Jennifer Berdahl

Affaire médiatisée
08/08/2015
Secteur concerné : Université

Institution concernée

Université de la Colombie-Britannique

6200 University Boulevard
Vancouver, BC V6T 1Z4
Canada

Personnes et institutions mises en cause

Administration, direction

Type de problème soulevé

De nature politique, idéologique, affectant l’institution (autonomie institutionnelle) ou les personnes (liberté individuelle)

Ingérence du privé ou d’un donateur

Touchant la gestion/les décisions des institutions

Sanctions abusives, blâmes ou avertissement

Description

En août 2015, Jennifer Berdahl, professeure en études du leadership, du genre et de la diversité à la Sauder School of Business de l’Université de Colombie-Britannique (UBC), publie un billet de blogue spéculant sur le départ soudain du président de l’université, Arvind Gupta, après seulement 13 mois en poste. Elle suggère que Gupta aurait perdu un « concours de masculinité » au sein de la direction de l’UBC, soulignant les défis systémiques rencontrés par les minorités dans des institutions dominées par des hommes blancs.

Interventions controversées

  • Appels téléphoniques : John Montalbano, président du conseil d’administration de l’UBC et donateur du poste de Berdahl, la contacte pour critiquer son billet, estimant qu’il nuit à la réputation du conseil et pourrait compromettre son financement par la Banque Royale du Canada. Des responsables administratifs, dont un doyen associé et une vice-doyenne à l’équité, l’interpellent également, annulant une réunion prévue lorsqu’elle demande à y inclure un représentant syndical.

  • Conséquences perçues : Berdahl dénonce une tentative de « museler » ses opinions, affirmant que ces pressions constituent une atteinte à sa liberté académique.

Réactions institutionnelles

  • Enquête Lynn Smith : Une enquête indépendante menée par l’ex-juge Lynn Smith conclut en octobre 2015 que l’UBC a failli à son obligation de protéger la liberté académique de Berdahl. Bien qu’aucune violation directe ne soit retenue, le rapport juge les actions de Montalbano « sans précédent et imprudentes » et critique l’absence de soutien institutionnel à Berdahl.
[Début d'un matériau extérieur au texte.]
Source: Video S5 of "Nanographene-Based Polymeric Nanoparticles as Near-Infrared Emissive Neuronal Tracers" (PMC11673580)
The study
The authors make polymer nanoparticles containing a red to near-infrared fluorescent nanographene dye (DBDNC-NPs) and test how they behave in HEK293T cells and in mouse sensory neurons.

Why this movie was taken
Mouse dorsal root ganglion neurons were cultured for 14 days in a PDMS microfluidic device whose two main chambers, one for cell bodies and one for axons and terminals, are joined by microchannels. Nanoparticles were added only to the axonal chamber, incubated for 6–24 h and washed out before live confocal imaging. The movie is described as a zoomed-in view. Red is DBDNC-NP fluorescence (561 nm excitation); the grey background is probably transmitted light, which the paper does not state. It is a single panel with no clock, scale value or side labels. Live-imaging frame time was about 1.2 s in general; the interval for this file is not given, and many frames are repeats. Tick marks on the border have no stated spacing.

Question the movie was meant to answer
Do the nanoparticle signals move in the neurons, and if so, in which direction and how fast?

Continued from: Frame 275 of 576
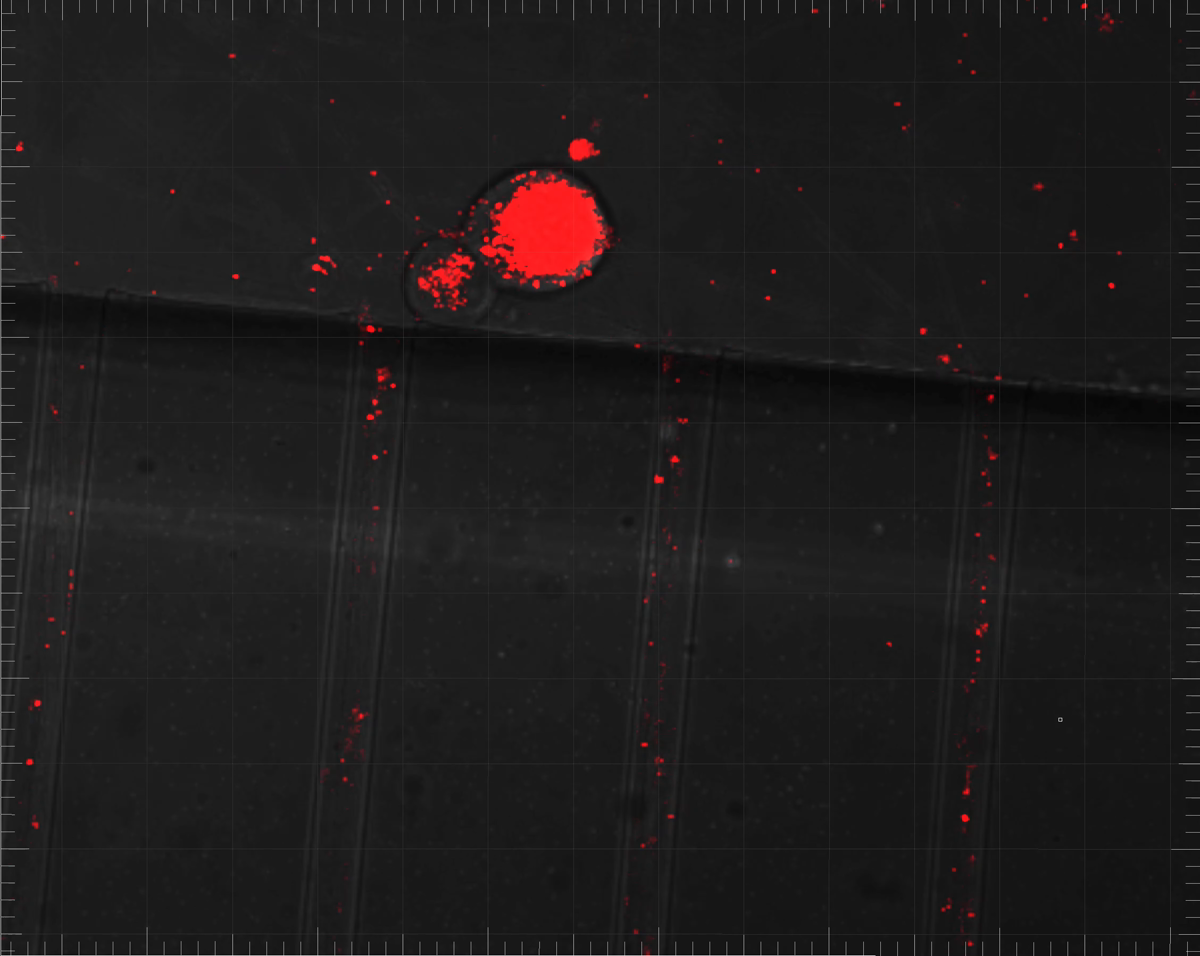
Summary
Sensory axons carry nanoparticles taken up at their far ends inside membrane compartments. In neurons generally, dynein hauls such endosomes toward the soma, where many join lysosomes. Here, puncta line axons in four channels and crowd a large rounded cell, probably a soma, from the start, so most loading preceded recording. No clock is shown; resets at frames 26, 98, 170 and 242 reveal a 72-frame loop holding about 30 distinct exposures, so all times are frame numbers and later cycles are not independent evidence.

Within each cycle, faint compartments dwindle everywhere (frames 26–80, 98–133, 170–225), most simply through bleaching. Bright ones stay parked: the cluster inside the channel nearest the somata and the bright pair next door hold from frame 170 through 241 to the reset. A minority make runs that can be followed, some toward the cell-body side, some axonward and one reversing. The soma's visible store shrinks by about a sixth per cycle, showing no measurable delivery, although saturation could hide small gains.

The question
Yes, the signals move, and some directions can be read. Two puncta in turn run from the farthest channel's mouth into the cell-body chamber, slow and park side by side (frames 77–93); a punctum in the next channel steps mouthward by about a quarter of a soma width (frames 26–61). Both are the probable retrograde direction. Against this, a string in the opposite outermost channel drifts axonward, its deep end by about two-fifths of a soma width per cycle (frames 26–97), as slow anterograde cargo or a sliding axon. A bright compartment in the chamber runs about a soma width and reverses repeatedly (frames 26–50). These few runs cannot establish an overall bias.

Speed is not measurable without scale and interval. For a soma of 20–40 µm, the longest step beyond the farthest channel is 6–12 µm; at the 1.9 µm per second typical of retrograde endosomes in similar cultures [PMC4674899], it would need about 3–6 s, so exposures here may be wider apart than 1.2 s. The punctum replaced by another closer to the mouth at frame 86 (replayed at 158) is weaker evidence, as two organelles are likelier. Loaded cells beyond the channels fit earlier retrograde transport, but leakage or uptake of released material could contribute.

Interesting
First, bright compartments park in axons, including just inside a channel mouth near the somata (frames 1, 80, 133, 170, 275). They could be tethered lysosomes or degradative stations. Illumination itself is another possibility: in sensory axons, endosomes carrying another fluorescent polymer nanoparticle stalled within seconds under laser light [PMC4674899]. I am confident of the parking but not of its cause. LAMP1 and pH labelling, a series of lower laser doses, and tracking after perturbing microtubules or actin would test this.

Second, the touching cells hold very different loads (frame 170): the large one is packed, the smaller one holds separate puncta. The smaller may be a neuron with fewer axons in the far chamber, or a glial cell receiving released cargo. The difference is clear, its cause speculative. Neuronal and glial markers, a second axonal tracer and dynein inhibition would distinguish these.

Third, one of the brightest compartments in the chamber reverses again and again along a straight process (frames 26–50). It probably carries opposing motors, though a loosely attached particle is possible; confidence in the reversals is high, in their cause moderate. Faster imaging with a membrane dye, and dynein or kinesin inhibition, would show whether it is an organelle inside the neurite and which motors drive it.

  • Démission de Montalbano : Sous pression, Montalbano démissionne de son poste de président du conseil d’administration.

  • Condamnations : L’Association canadienne des professeures et professeurs d’université (ACPPU) et la Confédération des associations de professeurs de Colombie-Britannique (CUFA BC) dénoncent un manquement systémique à la défense de la liberté académique et réclament des réformes de gouvernance.

Contexte plus large

  • Départ opaque de Gupta : Les raisons exactes du départ de Gupta restent inconnues en raison d’une clause de confidentialité. Des documents divulgués par erreur révèlent des tensions croissantes entre Gupta et le conseil d’administration, notamment des critiques sur sa gestion des relations avec les parties prenantes.

  • Débats sur la transparence : L’affaire soulève des questions sur l’opacité des processus décisionnels à l’UBC et l’influence excessive des administrateurs nommés politiquement.

Impact académique et médiatique

  • Mobilisation : Plus de 5 000 signatures sont recueillies pour soutenir Berdahl, tandis que des professeurs critiquent la culture « corporative » de l’UBC.

  • Enjeux structurels : Le cas met en lumière les tensions entre liberté d’expression, responsabilités administratives et pressions externes dans les universités canadiennes, incitant à des appels pour renforcer l’autonomie académique et la transparence institutionnelle.

Résolution : Aucune sanction disciplinaire n’est imposée à Berdahl, mais l’UBC s’engage à revoir ses politiques de gouvernance. L’affaire reste un exemple emblématique des défis liés à la protection de la liberté académique face aux intérêts institutionnels.